We define cell morphodynamics as the cell's time dependent morphology. It could be called the cell's shape shifting ability. To measure it we use a biomarker free, dynamic histology method, which is based on multiplexed Cell Magneto-Rotation and Machine Learning. We note that standard studies looking at cells immobilized on microscope slides cannot reveal their shape shifting, no more than pinned butterfly collections can reveal their flight patterns. Using cell magnetorotation, with the aid of cell embedded magnetic nanoparticles, our method allows each cell to move freely in 3 dimensions, with a rapid following of cell deformations in all 3-dimensions, so as to identify and classify a cell by its dynamic morphology. Using object recognition and machine learning algorithms, we continuously measure the real-time shape dynamics of each cell, where from we successfully resolve the inherent broad heterogeneity of the morphological phenotypes found in a given cancer cell population. In three illustrative experiments we have achieved clustering, differentiation, and identification of cells from (A) two distinct cell lines, (B) cells having gone through the epithelial-to-mesenchymal transition, and (C) cells differing only by their motility.
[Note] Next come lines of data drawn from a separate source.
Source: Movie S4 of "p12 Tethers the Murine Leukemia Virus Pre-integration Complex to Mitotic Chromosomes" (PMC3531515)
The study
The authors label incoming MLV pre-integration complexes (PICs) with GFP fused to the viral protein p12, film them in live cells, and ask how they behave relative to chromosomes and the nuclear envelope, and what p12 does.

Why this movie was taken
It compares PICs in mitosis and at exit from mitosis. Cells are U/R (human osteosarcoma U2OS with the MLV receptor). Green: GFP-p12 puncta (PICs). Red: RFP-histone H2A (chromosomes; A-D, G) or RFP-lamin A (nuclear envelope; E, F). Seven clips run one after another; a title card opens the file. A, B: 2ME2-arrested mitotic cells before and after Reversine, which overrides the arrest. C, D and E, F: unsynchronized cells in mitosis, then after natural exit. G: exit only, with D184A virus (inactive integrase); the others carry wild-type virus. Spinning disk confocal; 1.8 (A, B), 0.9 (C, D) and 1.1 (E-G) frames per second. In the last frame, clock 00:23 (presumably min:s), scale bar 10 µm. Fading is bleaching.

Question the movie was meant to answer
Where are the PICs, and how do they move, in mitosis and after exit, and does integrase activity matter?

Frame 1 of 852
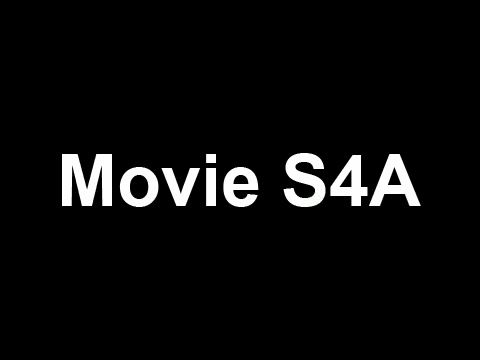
Murine leukemia virus carries its reverse-transcribed DNA through the cytoplasm in a pre-integration complex, a large assembly that includes integrase, capsid and p12. In other work this complex has proved too large to pass through nuclear pores, so MLV infects dividing cells and depends on mitosis, when the nuclear envelope breaks down and the chromosomes are exposed. Getting past the envelope is not enough: the complex must also end up inside the nucleus as the envelope re-forms around the chromosomes. p12 mutants fail after DNA synthesis, which makes p12 a candidate tether to chromatin.

Here GFP-p12 marks the complexes, while histone H2A or lamin A marks chromosomes or envelope. If complexes are tethered in mitosis, they should sit on the chromosomes and move only as these do; if they are free, they should wander through the cytoplasm. Clips after exit ask whether that attachment persists, and the D184A virus asks whether it needs integrase catalysis.

No cell is visible yet; the card announces clip A, cells held in mitosis by 2ME2. This drug disrupts microtubules and so keeps the spindle checkpoint active, which should leave chromosomes condensed, without an envelope or a working spindle to separate them.

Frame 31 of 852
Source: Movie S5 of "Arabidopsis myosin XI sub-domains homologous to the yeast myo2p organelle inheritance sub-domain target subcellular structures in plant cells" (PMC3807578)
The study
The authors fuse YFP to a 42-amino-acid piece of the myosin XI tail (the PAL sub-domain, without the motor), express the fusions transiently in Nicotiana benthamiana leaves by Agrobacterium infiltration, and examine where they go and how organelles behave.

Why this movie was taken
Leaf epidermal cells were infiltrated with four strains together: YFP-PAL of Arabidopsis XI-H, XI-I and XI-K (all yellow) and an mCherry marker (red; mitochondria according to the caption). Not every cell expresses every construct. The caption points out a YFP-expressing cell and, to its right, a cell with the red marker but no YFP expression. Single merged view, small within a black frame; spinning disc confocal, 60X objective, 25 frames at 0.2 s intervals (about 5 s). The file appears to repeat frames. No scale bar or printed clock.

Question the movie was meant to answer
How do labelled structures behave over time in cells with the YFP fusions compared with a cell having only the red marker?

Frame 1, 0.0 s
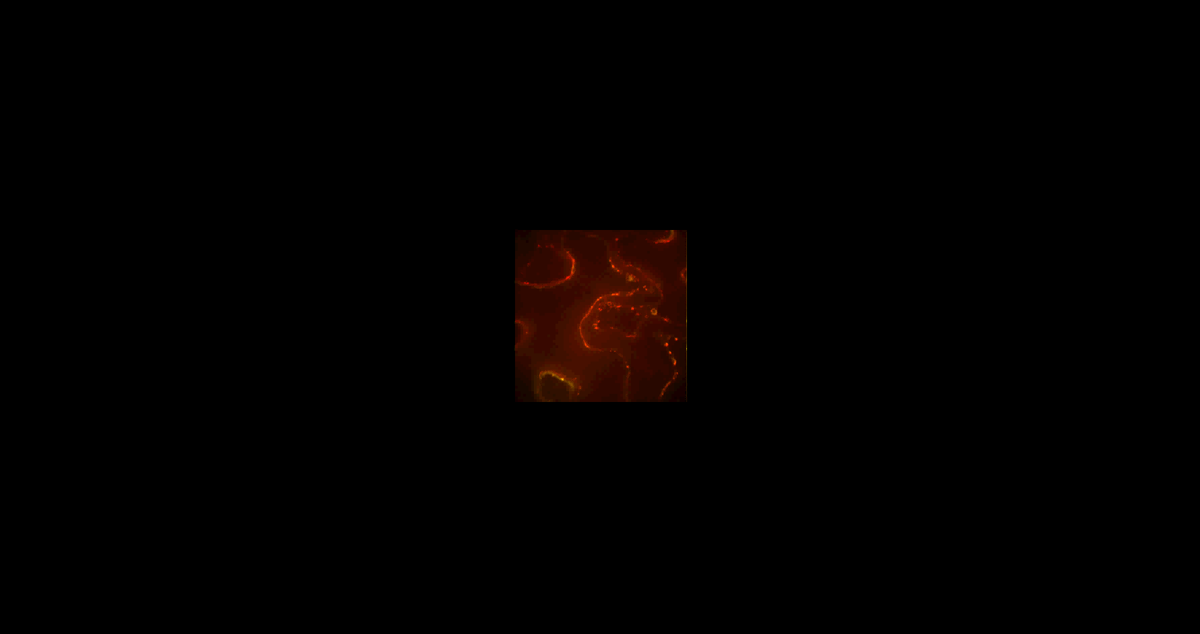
These are leaf epidermal pavement cells, each with a huge vacuole that presses the cytoplasm into a thin layer under the wall, plus strands that cross the vacuole. In such cells, class XI myosins are known to carry organelles along actin bundles and drive cytoplasmic streaming. The motor domain walks on actin, while the tail helps select cargo. The YFP-PAL fragments keep a piece of the tail but no motor, so they could occupy cargo or partner sites and leave native myosins less able to pull. The neighbour expressing only the mCherry marker serves as the internal control.

At this moment the organelles occupy the thin cytoplasm around dark, vacuole-filled interiors. In the central and right-hand cells, mCherry marks separate dots and short rods strung along the cell edge and probably along strands, as expected of mitochondria, although small ring-shaped bodies would also suit Golgi stacks. The lower-left cell has by far the highest YFP relative to mCherry, in a cortical band with one bright spot, so it probably expresses the fusions. The upper-left cell has a more continuous mCherry rim, with no more YFP relative to mCherry than the central cell. Two larger round bodies carry clearly more YFP-channel signal than the mCherry dots around them; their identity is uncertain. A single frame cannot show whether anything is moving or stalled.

This microfluidic method may enable a fast screening and identification of invasive cells, e.g., metastatic cancer cells, even in the absence of biomarkers, thus providing a rapid diagnostics and assessment protocol for effective personalized cancer therapy.

Highlights

  • Despite much progress over the last century, cancer remains one of the leading causes of death globally [1]

  • To examine the cellular morphodynamics, we combine cell magneto-rotation with machine learning and we show that this approach may allow one to probe both cell motility as well as morphological expression

  • Green fluorescent protein (GFP) expressing cancer cells are activated by endosomic uptake of magnetic nanoparticles, and are loaded into a microfluidic device that contains an array of microwells where they remain non-adherent while rotating in an oscillating magnetic field [31, 32]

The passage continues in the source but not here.